The architect for Seegård Church was Arne Thorsrud. Håkon Gullvåg’s decoration for Seegård consists of a monumental altarpiece. Christ almost hovers out from a colossal wooden panel, with his scarred hands stretched towards us, but then the scene dissolves into divine and blinding light. The painted light is underscored by the architectural design: The apsidal wall is slanted but the altarpiece stands perpendicular. As such, its panel cuts into the wall and creates a small apse. Daylight floods down from a light shaft above, and this device renders an almost celestial light; the natural mutations of daylight instigate a beautiful play of colours in the altarpiece, such that it shimmers in a distinctly different light than what is experienced in the rest of the church.


In the rectangular field under the Christ-figure, the artist has drawn a “checkerboard” with pictorial spaces. This can be reminiscent of a predella: the long and narrow base under an altarpiece’s middle panel, usually decorated with scenes in narrative progression. In the Seegård altar, we follow the events of Jesus’ last days (The Passion of Christ), with the Triumphal Entry into Jerusalem and the Last Supper on the left. To the right is the Ascent to Golgotha, the Crucifixion and the Deposition. It is particularly during the Lord’s Supper, when parishioners congregate around the altar, that these pictures are seen to best advantage.
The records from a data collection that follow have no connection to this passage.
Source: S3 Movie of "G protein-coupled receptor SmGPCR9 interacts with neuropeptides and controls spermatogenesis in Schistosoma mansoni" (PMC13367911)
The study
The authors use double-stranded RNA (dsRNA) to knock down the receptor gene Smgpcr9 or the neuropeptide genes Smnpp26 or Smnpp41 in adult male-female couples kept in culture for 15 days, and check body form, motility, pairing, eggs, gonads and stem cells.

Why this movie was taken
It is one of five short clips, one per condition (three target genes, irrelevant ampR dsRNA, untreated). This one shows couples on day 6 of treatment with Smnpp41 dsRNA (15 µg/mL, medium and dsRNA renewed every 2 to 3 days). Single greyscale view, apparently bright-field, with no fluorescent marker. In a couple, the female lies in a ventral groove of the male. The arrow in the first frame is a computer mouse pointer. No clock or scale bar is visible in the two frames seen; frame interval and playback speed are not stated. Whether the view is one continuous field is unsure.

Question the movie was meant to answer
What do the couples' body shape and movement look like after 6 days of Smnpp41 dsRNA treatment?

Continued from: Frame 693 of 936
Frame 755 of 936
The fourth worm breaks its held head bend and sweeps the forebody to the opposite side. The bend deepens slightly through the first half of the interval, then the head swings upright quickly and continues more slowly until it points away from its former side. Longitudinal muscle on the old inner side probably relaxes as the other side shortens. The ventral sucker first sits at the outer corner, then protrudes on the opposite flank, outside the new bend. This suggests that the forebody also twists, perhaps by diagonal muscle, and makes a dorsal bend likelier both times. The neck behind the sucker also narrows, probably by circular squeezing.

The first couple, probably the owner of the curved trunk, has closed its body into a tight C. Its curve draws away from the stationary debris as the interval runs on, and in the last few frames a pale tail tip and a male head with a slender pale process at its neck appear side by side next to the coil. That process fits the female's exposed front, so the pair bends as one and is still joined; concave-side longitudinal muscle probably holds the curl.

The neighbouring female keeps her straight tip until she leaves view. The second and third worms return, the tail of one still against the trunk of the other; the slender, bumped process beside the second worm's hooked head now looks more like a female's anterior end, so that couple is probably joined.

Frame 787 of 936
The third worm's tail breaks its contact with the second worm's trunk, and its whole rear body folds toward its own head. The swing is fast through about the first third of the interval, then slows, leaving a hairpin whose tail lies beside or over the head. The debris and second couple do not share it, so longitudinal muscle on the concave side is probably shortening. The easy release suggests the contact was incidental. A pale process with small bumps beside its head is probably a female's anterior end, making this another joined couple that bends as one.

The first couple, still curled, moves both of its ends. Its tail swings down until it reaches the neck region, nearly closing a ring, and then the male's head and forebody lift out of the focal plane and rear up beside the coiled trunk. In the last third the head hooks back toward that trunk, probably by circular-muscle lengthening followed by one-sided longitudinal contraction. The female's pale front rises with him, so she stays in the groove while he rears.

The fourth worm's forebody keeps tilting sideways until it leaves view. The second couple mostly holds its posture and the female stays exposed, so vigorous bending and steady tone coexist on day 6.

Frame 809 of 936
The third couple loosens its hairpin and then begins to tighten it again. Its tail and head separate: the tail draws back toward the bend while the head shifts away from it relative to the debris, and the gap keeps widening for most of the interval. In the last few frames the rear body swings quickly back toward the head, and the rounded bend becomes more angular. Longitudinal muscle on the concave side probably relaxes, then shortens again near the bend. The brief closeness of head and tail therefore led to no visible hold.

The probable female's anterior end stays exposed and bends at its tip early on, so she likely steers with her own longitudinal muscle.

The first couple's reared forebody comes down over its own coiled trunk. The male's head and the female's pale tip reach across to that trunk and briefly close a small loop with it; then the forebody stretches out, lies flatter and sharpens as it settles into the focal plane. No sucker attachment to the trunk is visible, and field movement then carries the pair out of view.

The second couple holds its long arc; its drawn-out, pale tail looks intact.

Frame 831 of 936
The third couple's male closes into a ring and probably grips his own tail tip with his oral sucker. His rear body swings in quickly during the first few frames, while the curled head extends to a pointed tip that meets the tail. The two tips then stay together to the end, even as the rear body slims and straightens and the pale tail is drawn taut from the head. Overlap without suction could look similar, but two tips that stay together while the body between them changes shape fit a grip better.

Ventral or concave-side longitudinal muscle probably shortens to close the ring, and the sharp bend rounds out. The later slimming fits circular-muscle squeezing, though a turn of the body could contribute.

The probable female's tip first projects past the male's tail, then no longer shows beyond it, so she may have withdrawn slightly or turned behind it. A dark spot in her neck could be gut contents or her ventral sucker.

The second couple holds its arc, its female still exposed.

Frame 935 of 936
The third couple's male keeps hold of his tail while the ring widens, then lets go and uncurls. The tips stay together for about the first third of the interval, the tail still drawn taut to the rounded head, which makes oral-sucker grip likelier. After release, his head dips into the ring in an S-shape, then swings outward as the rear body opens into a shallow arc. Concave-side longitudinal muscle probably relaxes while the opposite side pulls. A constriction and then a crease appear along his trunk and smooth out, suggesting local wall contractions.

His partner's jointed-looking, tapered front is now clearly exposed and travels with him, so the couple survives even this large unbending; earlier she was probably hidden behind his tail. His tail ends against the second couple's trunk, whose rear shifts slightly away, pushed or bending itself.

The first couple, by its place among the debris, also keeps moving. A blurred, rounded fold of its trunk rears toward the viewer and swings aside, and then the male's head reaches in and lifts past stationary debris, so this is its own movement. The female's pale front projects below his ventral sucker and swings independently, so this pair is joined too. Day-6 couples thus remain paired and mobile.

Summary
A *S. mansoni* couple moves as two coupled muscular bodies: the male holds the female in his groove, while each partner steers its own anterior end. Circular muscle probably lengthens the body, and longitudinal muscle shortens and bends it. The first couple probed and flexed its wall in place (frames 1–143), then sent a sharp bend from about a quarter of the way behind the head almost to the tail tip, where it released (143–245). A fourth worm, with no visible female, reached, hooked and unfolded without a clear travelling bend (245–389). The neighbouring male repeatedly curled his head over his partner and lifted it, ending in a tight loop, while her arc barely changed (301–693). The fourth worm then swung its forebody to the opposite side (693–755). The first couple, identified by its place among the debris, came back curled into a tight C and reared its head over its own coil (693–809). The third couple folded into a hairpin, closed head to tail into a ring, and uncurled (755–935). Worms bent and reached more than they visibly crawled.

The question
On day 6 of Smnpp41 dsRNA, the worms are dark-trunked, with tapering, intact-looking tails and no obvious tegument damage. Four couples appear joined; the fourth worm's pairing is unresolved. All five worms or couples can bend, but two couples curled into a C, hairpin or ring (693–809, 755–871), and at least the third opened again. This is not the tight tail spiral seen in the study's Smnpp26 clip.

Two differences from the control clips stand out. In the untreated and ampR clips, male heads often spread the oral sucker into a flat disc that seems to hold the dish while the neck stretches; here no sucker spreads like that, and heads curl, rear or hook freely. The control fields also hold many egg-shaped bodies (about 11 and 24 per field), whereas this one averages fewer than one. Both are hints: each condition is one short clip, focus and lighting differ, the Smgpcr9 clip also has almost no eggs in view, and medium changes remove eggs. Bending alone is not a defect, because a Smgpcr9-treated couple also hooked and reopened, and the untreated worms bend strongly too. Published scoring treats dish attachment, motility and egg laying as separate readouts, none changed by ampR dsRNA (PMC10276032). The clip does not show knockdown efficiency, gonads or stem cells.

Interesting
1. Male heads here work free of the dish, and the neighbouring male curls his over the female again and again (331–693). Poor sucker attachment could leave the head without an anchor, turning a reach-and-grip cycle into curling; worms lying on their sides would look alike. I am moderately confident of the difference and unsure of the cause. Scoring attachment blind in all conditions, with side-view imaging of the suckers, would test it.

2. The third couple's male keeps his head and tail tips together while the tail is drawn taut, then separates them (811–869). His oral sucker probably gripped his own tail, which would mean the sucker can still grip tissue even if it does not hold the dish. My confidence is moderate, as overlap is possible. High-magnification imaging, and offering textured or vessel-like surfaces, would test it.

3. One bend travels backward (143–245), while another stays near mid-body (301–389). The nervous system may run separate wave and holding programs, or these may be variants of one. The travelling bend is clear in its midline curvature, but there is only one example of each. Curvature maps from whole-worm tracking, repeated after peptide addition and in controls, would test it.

As we kneel to celebrate the Eucharist, we can dwell on the stories of the suffering Son of God, but then we lift our eyes to celebrate that he has risen from the dead in triumph. Gullvåg’s version of the Resurrection is a prime example of a picture’s capacity for telling several stories simultaneously; for example, the risen Christ is flanked by tiny symbols of the four evangelists, which allude to Judgment day. The way the Christ figure dissolves in light can also draw associations to his ascension, and we take part in the moment when Jesus no longer is of this world, but is taken up into the divine realm.

In our meeting the altarpiece, we are not satisfied merely with an explication of the theological content, but we experience a mood, a sense of something unsayable and mystical that is just as important. The polyvalence of the work gives us the possibility of completing it with our own personal associations and visions.